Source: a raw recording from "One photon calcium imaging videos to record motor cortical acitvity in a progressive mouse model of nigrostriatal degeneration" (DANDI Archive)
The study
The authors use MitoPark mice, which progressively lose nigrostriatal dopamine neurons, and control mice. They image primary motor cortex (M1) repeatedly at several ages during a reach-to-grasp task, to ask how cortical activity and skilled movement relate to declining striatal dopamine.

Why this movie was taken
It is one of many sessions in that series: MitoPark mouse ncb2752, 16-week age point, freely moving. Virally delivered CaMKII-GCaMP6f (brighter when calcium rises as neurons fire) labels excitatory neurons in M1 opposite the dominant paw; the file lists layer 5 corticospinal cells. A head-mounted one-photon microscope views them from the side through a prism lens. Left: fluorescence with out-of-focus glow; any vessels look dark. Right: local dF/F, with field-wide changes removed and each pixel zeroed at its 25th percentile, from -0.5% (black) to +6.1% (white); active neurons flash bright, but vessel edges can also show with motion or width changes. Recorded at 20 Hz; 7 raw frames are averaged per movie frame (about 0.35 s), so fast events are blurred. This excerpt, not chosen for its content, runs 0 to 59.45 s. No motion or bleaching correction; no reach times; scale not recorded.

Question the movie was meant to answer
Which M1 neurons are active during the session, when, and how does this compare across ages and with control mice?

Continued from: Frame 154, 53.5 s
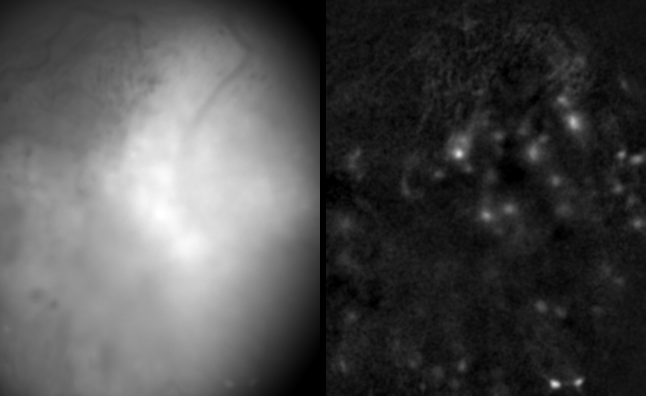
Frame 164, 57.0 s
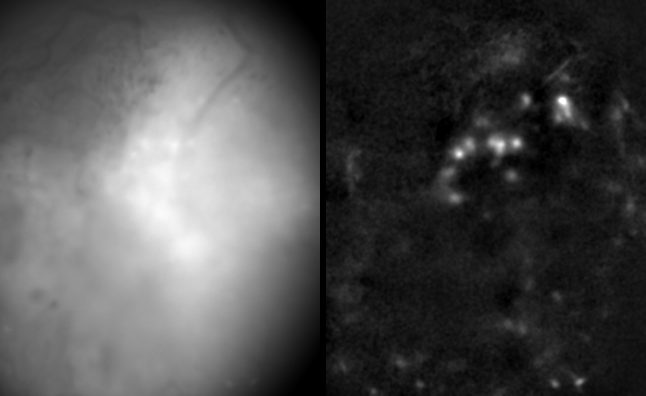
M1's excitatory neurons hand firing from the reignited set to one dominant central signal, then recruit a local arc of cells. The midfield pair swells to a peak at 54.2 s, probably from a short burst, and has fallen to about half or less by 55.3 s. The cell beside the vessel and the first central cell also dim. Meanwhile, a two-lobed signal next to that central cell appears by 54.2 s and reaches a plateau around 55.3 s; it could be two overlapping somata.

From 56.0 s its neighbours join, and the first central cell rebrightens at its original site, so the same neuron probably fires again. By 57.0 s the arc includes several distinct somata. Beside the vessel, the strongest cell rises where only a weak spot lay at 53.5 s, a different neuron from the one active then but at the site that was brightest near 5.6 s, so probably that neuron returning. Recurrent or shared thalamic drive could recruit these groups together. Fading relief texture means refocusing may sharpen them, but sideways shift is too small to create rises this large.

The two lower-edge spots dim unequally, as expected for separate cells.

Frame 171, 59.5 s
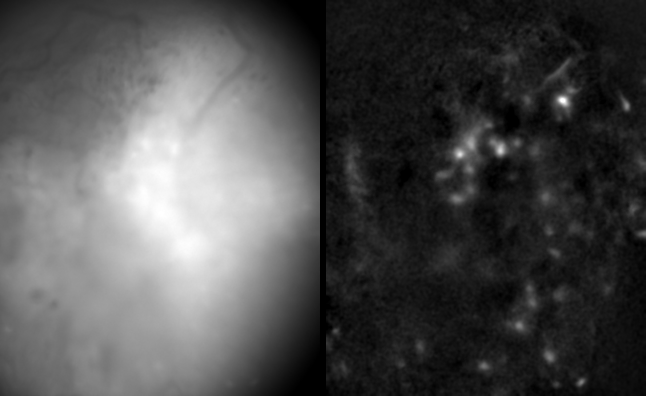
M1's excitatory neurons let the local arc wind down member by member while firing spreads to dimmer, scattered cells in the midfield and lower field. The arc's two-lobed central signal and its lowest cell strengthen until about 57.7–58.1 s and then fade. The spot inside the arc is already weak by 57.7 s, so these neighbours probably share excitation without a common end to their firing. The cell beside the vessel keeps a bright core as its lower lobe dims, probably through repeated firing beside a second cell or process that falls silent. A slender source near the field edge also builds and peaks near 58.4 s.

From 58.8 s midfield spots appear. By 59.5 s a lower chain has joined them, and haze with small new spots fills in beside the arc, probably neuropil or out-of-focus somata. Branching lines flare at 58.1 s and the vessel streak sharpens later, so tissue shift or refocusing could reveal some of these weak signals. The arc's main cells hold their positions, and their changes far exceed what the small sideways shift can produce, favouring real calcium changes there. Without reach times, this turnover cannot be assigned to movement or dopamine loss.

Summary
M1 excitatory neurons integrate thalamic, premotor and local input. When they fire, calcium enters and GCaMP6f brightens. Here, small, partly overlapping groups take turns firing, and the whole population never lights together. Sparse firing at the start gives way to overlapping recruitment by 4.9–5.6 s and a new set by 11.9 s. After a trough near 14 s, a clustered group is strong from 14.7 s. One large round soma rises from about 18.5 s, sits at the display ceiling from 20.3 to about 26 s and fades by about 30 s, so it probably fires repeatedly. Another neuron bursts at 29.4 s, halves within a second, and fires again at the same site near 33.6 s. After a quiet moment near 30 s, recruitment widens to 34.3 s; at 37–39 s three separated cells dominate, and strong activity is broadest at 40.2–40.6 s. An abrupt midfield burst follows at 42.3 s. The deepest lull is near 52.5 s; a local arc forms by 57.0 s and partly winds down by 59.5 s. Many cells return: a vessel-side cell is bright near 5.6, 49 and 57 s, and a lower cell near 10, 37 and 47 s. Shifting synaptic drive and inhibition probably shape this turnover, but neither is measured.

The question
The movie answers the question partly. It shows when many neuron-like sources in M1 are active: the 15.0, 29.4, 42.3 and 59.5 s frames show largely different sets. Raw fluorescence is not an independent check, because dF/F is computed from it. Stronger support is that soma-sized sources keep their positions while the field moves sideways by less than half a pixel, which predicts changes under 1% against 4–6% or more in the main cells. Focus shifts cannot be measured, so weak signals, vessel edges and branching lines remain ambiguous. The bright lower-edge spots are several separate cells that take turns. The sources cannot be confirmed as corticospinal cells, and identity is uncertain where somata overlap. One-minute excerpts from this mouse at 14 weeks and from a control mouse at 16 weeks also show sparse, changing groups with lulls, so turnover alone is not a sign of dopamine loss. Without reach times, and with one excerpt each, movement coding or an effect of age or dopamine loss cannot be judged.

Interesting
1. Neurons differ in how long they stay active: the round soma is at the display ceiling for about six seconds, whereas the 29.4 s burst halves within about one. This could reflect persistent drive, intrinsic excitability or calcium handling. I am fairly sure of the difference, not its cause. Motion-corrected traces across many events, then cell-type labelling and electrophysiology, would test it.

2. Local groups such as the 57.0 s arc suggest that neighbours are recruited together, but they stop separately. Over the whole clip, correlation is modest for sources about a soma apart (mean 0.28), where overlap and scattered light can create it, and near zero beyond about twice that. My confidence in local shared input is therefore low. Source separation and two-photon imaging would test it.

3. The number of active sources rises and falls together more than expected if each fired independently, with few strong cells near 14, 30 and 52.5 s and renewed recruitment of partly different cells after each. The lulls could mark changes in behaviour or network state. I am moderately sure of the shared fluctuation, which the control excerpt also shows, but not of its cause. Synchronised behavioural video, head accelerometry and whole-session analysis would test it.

------------------------

> **YOUR GOAL**
From the material above, copy exactly the lines between the line holding "Question the movie was meant to answer" and the line holding "Continued from: Frame 154, 53.5 s", inclusive, and only those.

> **REPLY TO THE TASK**
Question the movie was meant to answer
Which M1 neurons are active during the session, when, and how does this compare across ages and with control mice?

Continued from: Frame 154, 53.5 s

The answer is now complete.